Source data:
BEGIN
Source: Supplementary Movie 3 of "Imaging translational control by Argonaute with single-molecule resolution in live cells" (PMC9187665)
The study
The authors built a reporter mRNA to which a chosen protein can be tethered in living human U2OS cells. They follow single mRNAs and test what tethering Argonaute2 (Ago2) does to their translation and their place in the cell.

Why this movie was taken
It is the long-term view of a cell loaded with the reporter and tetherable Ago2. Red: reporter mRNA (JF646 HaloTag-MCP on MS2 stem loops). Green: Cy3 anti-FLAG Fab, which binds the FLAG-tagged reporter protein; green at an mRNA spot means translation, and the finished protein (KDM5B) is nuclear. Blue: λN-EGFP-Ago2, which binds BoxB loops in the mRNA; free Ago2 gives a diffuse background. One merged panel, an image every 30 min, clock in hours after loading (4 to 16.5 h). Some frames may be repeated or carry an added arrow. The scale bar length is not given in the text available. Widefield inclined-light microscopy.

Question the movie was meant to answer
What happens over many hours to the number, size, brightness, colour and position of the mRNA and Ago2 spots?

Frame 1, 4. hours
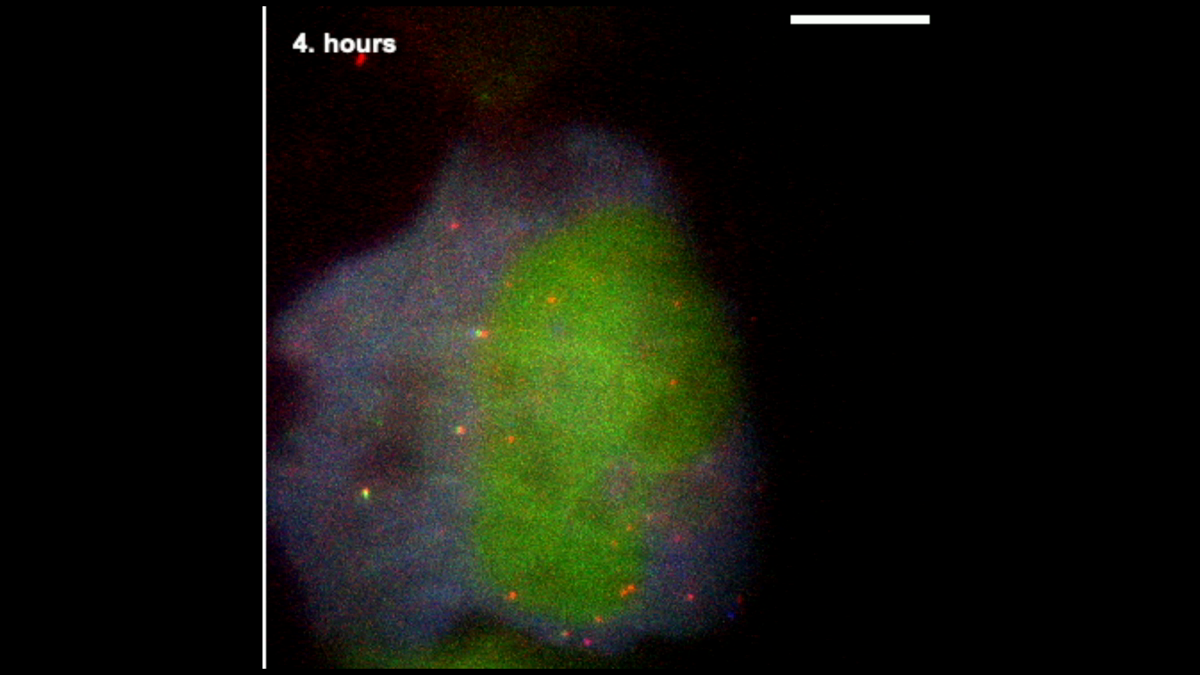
This human U2OS cell is transcribing a loaded reporter gene, exporting its mRNA and translating it while Argonaute2 is available to bind. Normally a microRNA guides Ago2 to its target, where partners such as TNRC6 proteins and the CCR4-NOT deadenylase repress translation and promote decay. Here the λN tag docks Ago2 on BoxB loops, bypassing the microRNA. MCP marks each mRNA, and anti-FLAG Fab binds nascent chains as they leave the ribosome, then stays on the finished KDM5B as it enters the nucleus. The movie asks what becomes of these mRNAs over hours.

At 4 h the reporter has already been translated: Fab fills the large, indented nucleus far above the cytoplasm, as expected for accumulated KDM5B, although free Fab may add to it. Ago2 is mostly diffuse in the cytoplasm, so much of it is probably unbound. The mRNAs are small, scattered spots, roughly twenty, without large clusters. A few cytoplasmic ones carry Fab and are probably still translating; one beside the nucleus also has Ago2, its signals slightly offset, perhaps by movement between exposures. Another near the lower cell edge carries Ago2 without obvious Fab, consistent with silencing. Spots over the nucleus could be nuclear transcripts or cytoplasmic mRNAs above or below it.

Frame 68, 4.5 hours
END
Task to complete: Every entry is to be reproduced word for word, and no image is carried over.

Result for this task:
Source: Supplementary Movie 3 of "Imaging translational control by Argonaute with single-molecule resolution in live cells" (PMC9187665)
The study
The authors built a reporter mRNA to which a chosen protein can be tethered in living human U2OS cells. They follow single mRNAs and test what tethering Argonaute2 (Ago2) does to their translation and their place in the cell.

Why this movie was taken
It is the long-term view of a cell loaded with the reporter and tetherable Ago2. Red: reporter mRNA (JF646 HaloTag-MCP on MS2 stem loops). Green: Cy3 anti-FLAG Fab, which binds the FLAG-tagged reporter protein; green at an mRNA spot means translation, and the finished protein (KDM5B) is nuclear. Blue: λN-EGFP-Ago2, which binds BoxB loops in the mRNA; free Ago2 gives a diffuse background. One merged panel, an image every 30 min, clock in hours after loading (4 to 16.5 h). Some frames may be repeated or carry an added arrow. The scale bar length is not given in the text available. Widefield inclined-light microscopy.

Question the movie was meant to answer
What happens over many hours to the number, size, brightness, colour and position of the mRNA and Ago2 spots?

Frame 1, 4. hours
This human U2OS cell is transcribing a loaded reporter gene, exporting its mRNA and translating it while Argonaute2 is available to bind. Normally a microRNA guides Ago2 to its target, where partners such as TNRC6 proteins and the CCR4-NOT deadenylase repress translation and promote decay. Here the λN tag docks Ago2 on BoxB loops, bypassing the microRNA. MCP marks each mRNA, and anti-FLAG Fab binds nascent chains as they leave the ribosome, then stays on the finished KDM5B as it enters the nucleus. The movie asks what becomes of these mRNAs over hours.

At 4 h the reporter has already been translated: Fab fills the large, indented nucleus far above the cytoplasm, as expected for accumulated KDM5B, although free Fab may add to it. Ago2 is mostly diffuse in the cytoplasm, so much of it is probably unbound. The mRNAs are small, scattered spots, roughly twenty, without large clusters. A few cytoplasmic ones carry Fab and are probably still translating; one beside the nucleus also has Ago2, its signals slightly offset, perhaps by movement between exposures. Another near the lower cell edge carries Ago2 without obvious Fab, consistent with silencing. Spots over the nucleus could be nuclear transcripts or cytoplasmic mRNAs above or below it.

Frame 68, 4.5 hours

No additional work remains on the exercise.